個人事業主として開業したけれど、確定申告のやり方が分からない…そんな不安を抱えている方は少なくありません。初めての確定申告は複雑に思えますが、手順を押さえれば誰でもスムーズに完了できます。この記事では、2024年に提出する確定申告の具体的なやり方を、必要書類から提出方法まで初心者向けに徹底解説します。
個人事業主が確定申告をする理由と期限
個人事業主は、1年間の事業所得を自ら計算して税務署に申告する義務があります。会社員時代は会社が年末調整をしてくれましたが、独立後は自分で所得税を確定させる必要があるのです。
確定申告が必要な人
- 事業所得がある個人事業主・フリーランス
- 年間所得が基礎控除額(48万円)を超える人
- 青色申告の承認を受けている人(所得の有無にかかわらず申告が推奨されます)
- 消費税の課税事業者(別途消費税申告も必要)
2024年提出分の申告期限
令和5年分(2023年1月1日〜12月31日)の所得に対する確定申告は、2024年2月16日(金)〜3月15日(金)が提出期限です。この期間内に前年1年間の所得を申告し、納税します。期限を過ぎると延滞税や無申告加算税が課される可能性があるため注意が必要です。
青色申告と白色申告の違いと選び方
個人事業主の確定申告には「青色申告」と「白色申告」の2種類があります。それぞれメリット・デメリットがあり、事業規模や記帳能力に応じて選択します。
| 項目 | 青色申告 | 白色申告 |
|---|---|---|
| 事前届出 | 必要(開業から2ヶ月以内または3月15日まで) | 不要 |
| 特別控除 | 最大65万円または55万円、10万円 | なし |
| 記帳方法 | 複式簿記(65万円控除の場合) | 簡易な記帳 |
| 赤字の繰越 | 3年間繰越可能 | 不可 |
| 家族への給与 | 専従者給与として全額経費化可能 | 専従者控除(配偶者86万円、その他50万円) |
| 30万円未満の資産 | 一括経費計上可能(年間300万円まで) | 減価償却が必要 |
どちらを選ぶべきか
青色申告がおすすめの人:年間所得が300万円以上ある、節税メリットを最大化したい、会計ソフトを利用できる方。最大65万円の特別控除は大きな節税効果があります。

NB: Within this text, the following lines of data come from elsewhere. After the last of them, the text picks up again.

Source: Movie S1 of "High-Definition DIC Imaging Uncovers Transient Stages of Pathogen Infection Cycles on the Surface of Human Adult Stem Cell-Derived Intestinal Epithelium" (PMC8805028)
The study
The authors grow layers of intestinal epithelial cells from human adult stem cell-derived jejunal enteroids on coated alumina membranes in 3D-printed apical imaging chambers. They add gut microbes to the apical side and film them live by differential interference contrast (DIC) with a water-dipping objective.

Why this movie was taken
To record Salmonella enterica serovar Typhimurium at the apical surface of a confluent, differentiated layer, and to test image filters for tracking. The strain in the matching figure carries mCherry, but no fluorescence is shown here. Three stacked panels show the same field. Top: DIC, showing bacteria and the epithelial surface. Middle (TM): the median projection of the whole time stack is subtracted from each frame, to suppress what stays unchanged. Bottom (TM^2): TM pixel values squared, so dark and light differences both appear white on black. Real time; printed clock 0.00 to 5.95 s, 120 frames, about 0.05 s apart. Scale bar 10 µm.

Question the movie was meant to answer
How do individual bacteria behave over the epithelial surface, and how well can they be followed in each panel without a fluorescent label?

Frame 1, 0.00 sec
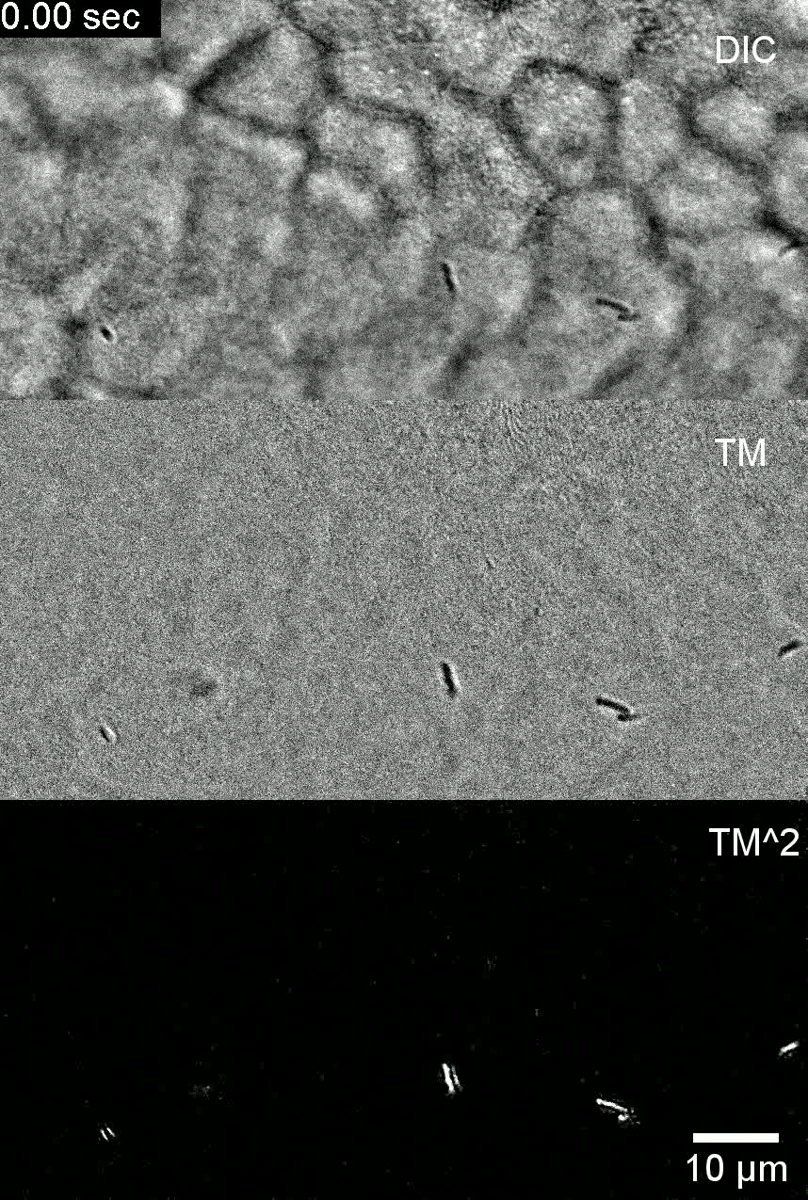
The jejunal enterocytes form a confluent sheet sealed by junctions, and Salmonella added to the apical side is now at or just above that surface. In DIC the cells appear as polygons roughly 10-15 µm across with dark borders. Some outlines are sharp and others blurred, probably because the apical surface is domed or uneven. In differentiated layers this face normally carries a microvillus brush border, with some mucus, though neither can be resolved here.

From other work, Salmonella swims with rotating flagella distributed over its body, is held near surfaces by physical forces, and scans for places to dock before its type III secretion system drives invasion (PMC3406100). Six seconds can capture swimming, pausing and attachment, but probably not the full course of entry.

Several rods about 2-5 µm long lie over the cells. The longest has a kinked end and could be a dividing cell or two touching bacteria; the shortest may be tilted. A faint smudge, clearer in TM than in DIC, is probably a bacterium out of focus above the layer. One frame cannot show motion. A rod that survives median subtraction could be travelling, but it could also hold its place and merely differ in pose or focus from its usual appearance; only a bacterium that never changed would be erased along with the epithelium.

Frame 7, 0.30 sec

白色申告がおすすめの人:事業を始めたばかりで所得が少ない、記帳に時間をかけられない方。ただし、現在は白色申告でも記帳義務があるため、会計ソフトを使えば青色申告のハードルも高くありません。
確定申告に必要な書類と事前準備
スムーズに確定申告を進めるには、事前に必要書類を揃えておくことが重要です。提出直前に慌てないよう、日頃から書類を整理しておきましょう。
必ず必要な書類
- 確定申告書(第一表・第二表):税務署で入手またはe-Taxで作成
- 青色申告決算書または収支内訳書:1年間の収支をまとめた書類
- 本人確認書類:マイナンバーカードまたは通知カード+身分証明書
- 銀行口座情報:還付金の振込先または納税用
控除を受けるために必要な書類
- 社会保険料控除:国民健康保険、国民年金の支払証明書
- 生命保険料控除:保険会社からの控除証明書
- 医療費控除:医療費の領収書または医療費控除の明細書
- 小規模企業共済等掛金控除:iDeCoなどの掛金証明書
- 寄附金控除:ふるさと納税の受領証明書
事業に関する書類
- 売上台帳・請求書・領収書
- 経費の領収書・レシート
- 通帳のコピーまたは取引明細
- クレジットカードの利用明細
- 固定資産台帳(10万円以上の資産を購入した場合)
これらの書類は、7年間の保存義務があります(白色申告の場合は一部5年間)。税務調査に備えて、年度ごとにファイリングしておくことをおすすめします。
確定申告の具体的な手順【ステップ別解説】
ここでは、会計屋.comが推奨する確定申告の標準的な流れを、ステップごとに解説します。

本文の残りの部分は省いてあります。